И лицо его приняло при этих словах холодное и суровое выражение.

- Что же они такое были? Боже мой! что же они были по-вашему? - сказала я, подавленная страшною тоской невыносимого страдания.

- Увлечение мечтательной девочки, каприз ее тщеславного сердца… Не думаете ли вы, что я способен быть игрушкой подобного каприза? что я буду безнадежно умирать у ног ваших? Нет! подобная роль не по мне… Не думайте видеть во мне отчаянного возды-хателя… с этих пор я холодный поклонник вашей добродетели, вашего высокого благоразумия.

- Я думаю, что вы жестокий, гордый, себялюбивый человек, - сказала я. - Прощайте! мне пора домой.

- До свидания! - отвечал он голосом, который звучал язвительным равнодушием, и вышел из сада.

Я бессознательно смотрела ему вслед, пока он не скрылся за шумящею мельницей, и тихо пошла к дому. Любви моей был нанесен удар, потрясший ее до основания…

В доме все еще спали, когда я тихо прошла в свою комнату, озаренную первыми лучами утренней зари. Только ночь прошла с тех пор, как я покинула ее, а я пережила годы… Ведь могла же я видеть во сне все случившееся со мной. О, с какою отрадой сидела бы я теперь, проснувшись и уверившись, что тяжелый сон миновался!.. Я бы встретила утро мыслью о нем и надеждой его увидеть… Правда, и теперь я думала о нем.
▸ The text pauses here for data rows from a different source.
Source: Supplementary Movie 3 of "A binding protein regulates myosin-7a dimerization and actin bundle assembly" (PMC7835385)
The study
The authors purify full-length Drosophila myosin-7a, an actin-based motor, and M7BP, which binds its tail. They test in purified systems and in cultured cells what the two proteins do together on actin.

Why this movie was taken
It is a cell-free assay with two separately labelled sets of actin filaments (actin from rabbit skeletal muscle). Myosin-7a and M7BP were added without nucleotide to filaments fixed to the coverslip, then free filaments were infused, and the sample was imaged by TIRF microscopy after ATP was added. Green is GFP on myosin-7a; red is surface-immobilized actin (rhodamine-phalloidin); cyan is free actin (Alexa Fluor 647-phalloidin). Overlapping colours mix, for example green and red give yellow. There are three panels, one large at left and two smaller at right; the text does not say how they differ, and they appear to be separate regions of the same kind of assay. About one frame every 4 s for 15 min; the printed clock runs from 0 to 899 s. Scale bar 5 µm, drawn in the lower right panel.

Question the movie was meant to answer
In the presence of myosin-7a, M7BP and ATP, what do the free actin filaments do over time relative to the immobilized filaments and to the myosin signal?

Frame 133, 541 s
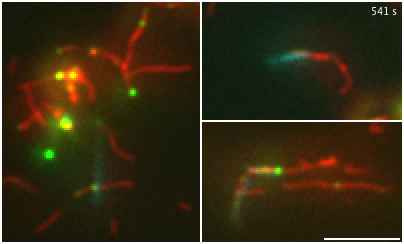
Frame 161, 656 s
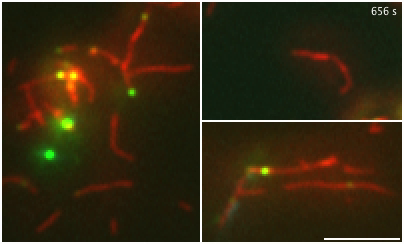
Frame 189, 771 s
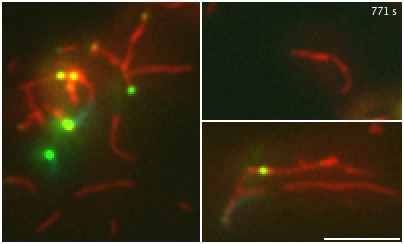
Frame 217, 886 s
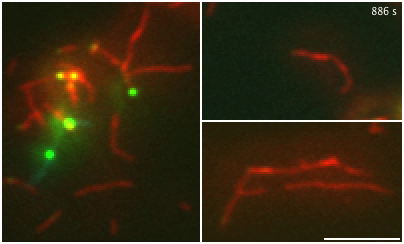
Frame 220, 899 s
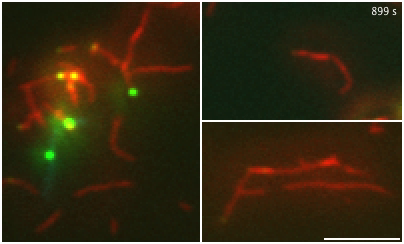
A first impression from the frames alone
Two myosin clusters appear to thread one free filament lengthwise, with no fixed track alongside most of it. Seen: after about 669-677 s a free filament is held at two foci. The arm beside the large focus shortens (about 3.6 to 1.4 µm) while the tail beyond the lower focus lengthens (about 0.9 to 2.7 µm). Inference: surface-held clusters of myosin-7a, perhaps joined through M7BP, act as gliding stations, with heads walking on the free filament itself. This differs from heads walking on fixed actin with cargo on the tail. It would mean the complex can work in either orientation and that clusters move actin without a parallel track. Tilt out of the TIRF field is the main alternative, though it should not lengthen the tail in step.

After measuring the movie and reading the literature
Fixed myosin clumps pass one actin filament through
In one event late in the movie, a loose actin filament slides lengthwise at about 7-10 nm per second past two myosin-7a clumps that stay still, and at one of the two no fixed actin track is detectable underneath.

The tests that would settle the mechanism cannot be run on these files: clusters without fixed actin, M7BP or ATP left out, filament polarity, three-dimensional imaging. What follows is one event in one movie.

Seen. A free filament is caught near one end at the lower myosin focus around frames 150-155 and is held at the upper focus too from frame 165. The arm beyond the upper focus then shortens from 3.6 to 1.4 µm and the tail beyond the lower focus grows from 0.9 to over 2 µm, at about -9 and +7 nm/s. The first reader named still speckles as the refuting result. Marks inside the arm, with the tip removed, move toward the upper focus at about 10 nm/s; two fixed filaments gave zero and an injected 8 nm/s was recovered. Tilt is therefore not the main cause. The filament is traceable between the foci in 47 of 56 frames, so one filament is likely.

Against or weak. The early arm slope is undetermined and the tail is not measurably growing in frames 205-217. The total length falls slightly, and arm and tail do not covary from frame to frame. The marks in frames 185-209 alone are loosely fitted. While the lower focus alone held the filament, the tail did not grow. A third focus held a filament end without passing it onward.

Track. No fixed actin is detectable at the lower focus, but the upper focus sits on fixed actin. Of six bright foci, only this lower one is clear of red. "No fixed track" therefore holds for 1 of the 2 foci. The arm does shorten while it points away from the red clump.

Inference. Stationary foci that slide a filament at this speed are most simply myosin heads walking on it, as in a gliding assay reduced to spots. Which focus drives is open; the upper is the better candidate, with the lower perhaps a passive ring. Two independent gliding stations, a part for M7BP, and function in either orientation are untested. A red-labelled filament withdrawing through the lower focus in the same direction is suggestive, but its speed fit is poor.

Known. The paper reports gliding over a myosin-7a surface at 7.1 nm/s, 3.7 with M7BP, and walking at 7.7. Fig. 4 stops before this event, and the supplement's full text has no such assay. Myosin VI held on glass through its adaptor is already known to glide actin. What is left as new is a single example of passage between two stationary foci.

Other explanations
- Passive lower ring, with the drive at the upper focus on fixed actin (about 35%; compatible with the sliding seen). For: red under the upper focus; no growth with the lower focus alone. Against: the upper focus does not travel, and the arm shortens while pointing away from the red clump. This would remove the "no fixed track" part of the claim for the motor.
- Tilt out of the TIRF field (about 7%). For: swinging, brightness changes, noisy late tail. Against: interior marks approach the focus at constant speed.
- Two filaments (about 7%). For: a small free-actin spot at the upper focus from about frame 120; middle span not detectable in 9 of 56 frames. Against: continuous in 47 of 56, before and after the gaps.
- Flow or diffusion (about 3%): the arm swings in several directions while sliding keeps one direction; flow was not measured.
- Drift or bleaching: rejected, fixed red filaments give 0 nm/s, and fading would shorten both ends.

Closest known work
Nearest, opened: PMC7835385 (source). Same: same proteins, gliding by surface-held myosin-7a, and relative sliding of two filaments. Left as new: 1 example in which discrete stationary foci, one without detectable fixed actin, pass a single free filament from one to the other.
- PMC7948593 (passages read): myosin VI held on glass directly or through its adaptor Dab2 glides actin; so surface-held motor plus adaptor moving actin is known. Differs: other motor, surface coating, no threading between two foci.
- PMC3545444 (passages read): myosin II filaments buckle and break membrane-bound actin; 5% of those fragmenting and compacting actin stay stationary.
- PMC12125552 (passages read): Myo7 speeds, fly about 8, human about 8-22, Dictyostelium about 40 nm/s.
- PMC10646037 (abstract only): membrane-bound Drosophila myosin IC glides actin.
Eight searches gave no nearer result; they match titles and abstracts only.

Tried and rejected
Polar tracing of the red filament end gave jumps and drop-outs; only the broad withdrawal is kept. Path length of its buckle failed (36 µm paths) and was discarded. Frame-to-frame coupling of arm and tail: none, r 0.09. Census for more examples: of 6 bright foci found in the left panel, 5 have red above their surroundings and 1, the lower focus, does not, so the off-track claim has a sample of one. Third focus (y 92, x 132; red 83 v 57): the filament's end piece beyond it is gone by about frame 93, the end then stays held until about frame 109 and is released; no threading outward, and neither clean support nor clean contradiction. Marks were not tracked in the dim tail or middle span.

О, если б Можно было не думать, если б у человека была счастливая власть одним мановением воли вычеркнуть из памяти все печальное и мучительное, вырвать из сердца томительное чувство!.. Удары судьбы не убивают, а увечат душу и повергают ее в долгое, болезненное бессилие. Узнать, что он женат, было для меня, конечно, ужасно, но я чувствовала, что главное горе не в том… Самое воспоминание было отравлено. Душа моя ныла и болела чувством, похожим на то, как если бы у гроба милого человека вы вдруг уверились, что не стоит он ни любви, ни сожаления!.. О, это было страшное чувство!..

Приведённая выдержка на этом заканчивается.